Darbeciler Emekli Orgeneral Cemal Gürsel’i lider yaptılar ve Milli Birlik Komitesi olarak (MBK) darbenin gerekçelerini “ Ekonomik kriz, kardeş kavgasına son vermek, laiklik ilkesine aykırı uygulamaları durdurmak” olarak açıkladılar.
Demokrat Parti yönetimi üniversitelerde ve sokaklarda tırmanan olaylardan ve huzursuz ortamdan CHP'yi sorumlu tuttu. Basına sansür uyguladı. Vatan Cephesini kurdu. TRT radyosunu propoganda aracı olarak kullandı.

1957 GENEL SEÇİMİ

Ülke içindeki huzursuzlukların artması 27 Ekim 1957 seçimlerinin oldukça sert bir hava içerisinde yapılmasına neden oldu. DP seçimler öncesinde yasal düzenlemeler yaparak, muhalefetin bütünleşerek seçimlere bir cephe hâlinde girmesini engelledi.
Kayseri, Giresun, Çanakkale ve Samsun'da gösteriler yapılmış ve kavgalar yaşanmış. Gaziantep'te ise radyo ve gazeteler önce CHP'nin zaferini ilan etmiş fakat daha sonra "köyden gelen oylar" ile seçim sonucu DP'nin zaferi olarak değiştirilmişti. CHP'nin itirazı üzerine oy pusulaları Gaziantep Adliyesi binasına getirilmiş ancak Gaziantep Adliyesi oy pusulalarıyla birlikte yanmıştı.

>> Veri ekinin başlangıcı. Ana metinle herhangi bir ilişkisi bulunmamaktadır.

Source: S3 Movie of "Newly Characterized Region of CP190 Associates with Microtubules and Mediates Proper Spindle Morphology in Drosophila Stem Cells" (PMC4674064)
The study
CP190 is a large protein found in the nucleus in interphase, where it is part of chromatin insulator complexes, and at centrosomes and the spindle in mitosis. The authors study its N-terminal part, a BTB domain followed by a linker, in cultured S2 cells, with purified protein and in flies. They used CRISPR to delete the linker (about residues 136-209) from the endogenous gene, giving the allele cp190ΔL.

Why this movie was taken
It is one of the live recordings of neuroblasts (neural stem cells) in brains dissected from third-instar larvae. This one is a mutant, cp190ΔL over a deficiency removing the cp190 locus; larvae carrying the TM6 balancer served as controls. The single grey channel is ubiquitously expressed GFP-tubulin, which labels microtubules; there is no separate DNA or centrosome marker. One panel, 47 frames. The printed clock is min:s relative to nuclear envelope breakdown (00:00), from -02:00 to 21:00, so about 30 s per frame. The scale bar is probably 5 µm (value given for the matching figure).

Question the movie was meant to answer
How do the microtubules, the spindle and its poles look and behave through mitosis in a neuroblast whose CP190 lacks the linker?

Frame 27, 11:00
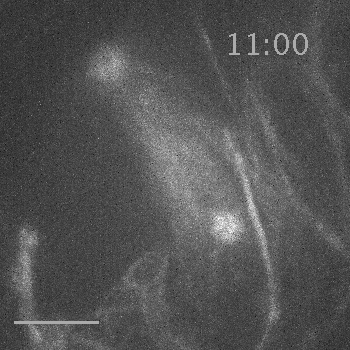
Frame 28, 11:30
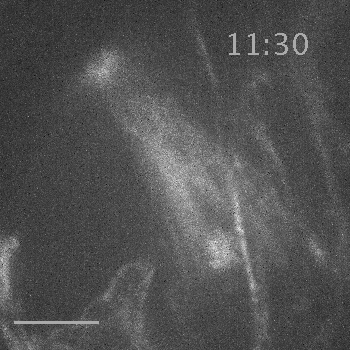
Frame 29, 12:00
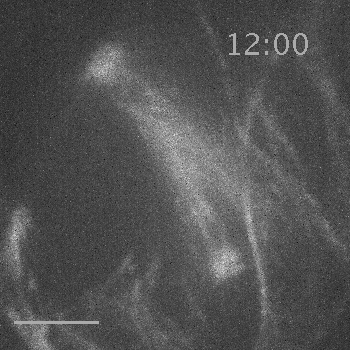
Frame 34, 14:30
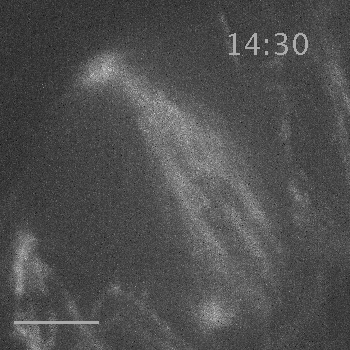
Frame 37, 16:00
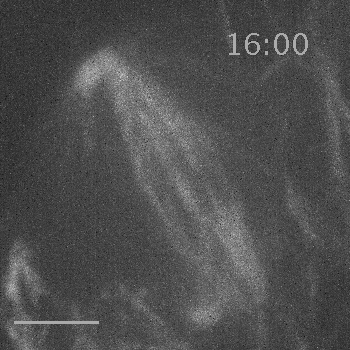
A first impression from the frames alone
A centrosome that was joined to its half-spindle separates from it as the spindle lengthens, then is partly re-reached by fibres. Seen: at 09:30 to 10:30 the spindle body abuts the bright aster. From 11:00 to 12:00 the densest streak runs beside it and thins. By 13:00 to 14:30 several parallel bundles stop in a blunt front about 2 to 3 µm short of a single round core. By 15:00 to 16:00 inner fibres and haze reach close to it again. Inference: attachment formed and then gave way while the aster kept moving outward, so the weak property may be load-bearing linkage rather than nucleation, capture or centrosome integrity. Loss under load followed by partial recovery is a more specific defect than 'detached centrosome'. Known: asp mutants show unfocused poles with detached centrosomes, so a shared minus-end tethering pathway is plausible. Fibres above or below the plane could still bridge the gap.

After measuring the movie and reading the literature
Spindle fibres briefly fall short of their pole
In one filmed fly neural stem cell lacking part of the protein CP190, the spindle fibres appeared to end about 2 to 3.5 µm short of each pole for about two minutes and then reach it again, but a shallower gap also appeared at one pole of the single control cell, and whether pulling, weak attachment or focus caused it cannot be told.

The decisive tests cannot be run: there is no depth series, centrosome marker or force perturbation. What follows concerns one mutant cell, compared with one other mutant and one control.

In that cell the fibres do appear to part from the mobile centrosome and return. They abut it at 10:00-11:00; the brightest continuous path to it then falls to 0.38 of spindle brightness at 13:00 and returns to 0.84 at 16:00. The nearest fibre signal lies 3.1-3.5 µm away at 12:30-13:00 and about 2 µm away until 14:30. Several bundles visibly stop short of a compact pole. The gap is dim rather than empty. The other pole shows the same dip, 0.38 at 11:30, and also recovers. Thus 2 of 2 poles of this cell behave so.

The wider count is against a clean mutant effect. In the second mutant, 1 of 2 poles dips below 0.6. In the control, 1 of 2 poles also does, to 0.51 with a gap of up to 1.8 µm. Moreover, the bridge follows pole brightness at all five poles tested, control included (rho 0.64-0.87), as focus changes would produce. In favour of a real component, at matched pole brightness S3 still reaches 0.38 where the control stays at 0.71-0.87, though on only four control frames.

The load-yield idea is neither shown nor excluded. The lower bridge falls most while the spindle lengthens fastest (rho -0.75), which favours it, but the upper pole's change does not follow lengthening (rho -0.14), and trends in one cell cannot separate load from assembly time. A pole that stands still may still be under tension. Early 'attachment' may itself be overlap of aster glow and haze. The half-spindle shifts about 1.4 µm sideways as the gap opens, which leads me to favour poor coupling of a bowed, broad half-spindle, at about even odds, with focus contributing.

The source paper already reports centrosome detachment after spindle formation from this movie, marks both poles in Fig 8C, and proposes a role in centrosome attachment. It gives no detachment frequency, kinetics or recovery. Figure and movie clocks for this cell appear to differ by about 6.5-7 minutes. The nearest other phenotype is detached centrosomes at unfocused poles in asp neuroblasts.

What remains new is only apparent reversibility in one cell. Its cause and its specificity to the CP190 linker are untested.

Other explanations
1. Load-bearing link that yields (first reader). FOR: contact precedes the gap; lower bridge falls fastest while the spindle lengthens fastest (rho -0.75) and recovers as lengthening stops; the upper gap also falls in the fast-lengthening period, and a pole that stands still can still be under tension, so its stillness does not refute load. AGAINST: upper change in bridge does not follow lengthening (rho -0.14); lower bridge is still 0.83 or more through the fastest movement; both series simply trend in time; prior attachment may be halo overlap. Force not measured. 0.2.
2. Fibres or pole leave the focal plane, no true break. FOR: bridge follows pole brightness at 5 of 5 poles; control dips to 0.51; signal never reaches background; curved spindle. AGAINST: core stays compact; S3 deeper than control at matched brightness. As sole cause 0.27.
3. Outside bundles create apparent early contact. FOR: bright bundle to 12:00. AGAINST: gap recovers by inner bundles after it has gone. As sole cause 0.03.

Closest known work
Nearest: PMC4674064 (opened; source), same cell, detachment after spindle formation and attachment role suggested; left over are only gap size, time course and apparent recovery. PMC10047693 (opened; Asp/ASPM review): asp neuroblasts have unfocused poles and frequently detached centrosomes, which can wander; here each stays at its spindle end. PMC4802056 (passages; CEP215-HSET): full or partial detachment on losing a centrosome-spindle link in vertebrate cells; cites dynein and cnn in flies. PMC6469034 (passages; Patronin): Asp-depleted S2 cells with unfocused poles and detached centrosomes; no transient gap in passages read.

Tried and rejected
Straight-axis profile failed because the spindle bows. Automatic pole tracker was captured by the spindle body. First bridge table misplaced the control upper pole in frame 21; redone. Fibre retreat at 12:00-12:30 not claimed: leading-edge measure contaminated by the outside bundle. My first conclusion that a still upper pole contradicts load was withdrawn: stillness does not exclude tension, and the lower bridge does track lengthening.

UŞAK, TOPKAPI, KAYSERİ OLAYLARI

Artan baskılar üzerine 1959'un Nisan ayında CHP Genel Başkanı İsmet İnönü, Batı Anadolu illerini kapsayan bir geziye çıktı. CHP'liler geziye "Büyük Taarruz" adını verdiği gezi sırasında 29 Nisan'da Uşak'ta taşlı saldırıya uğrayıp, başından yaralandı. İçişleri Bakanının emriyle İnönü'nün gezisi Uşak Valisi İlhan Engin tarafından engellendi.

İnönü, Manisa ve İzmir'den sonra 4 Mayıs'ta İstanbul'a gelmiş ve Yeşilköy Havalimanı'ndan şehir merkezine giderken Topkapı'da önce trafik müdürü tarafından durdurulmuş ve sonra halkın saldırısına uğramıştı. Bu saldırıya polisler ve askerler müdahale etmemiş, kalabalığın başındaki eylemciye silahını çekip “Çekilmezsen öldürürüm” diyen Binbaşı Kenan Bayraktar İnönü’yü kurtarmıştı.
Birçok ilde CHP-DP arasında olaylar patlak verdi. 1960 başlarında basında sansür artmıştı, gazeteler sansür nedeni ile beyaz sayfalarla çıkıyordu.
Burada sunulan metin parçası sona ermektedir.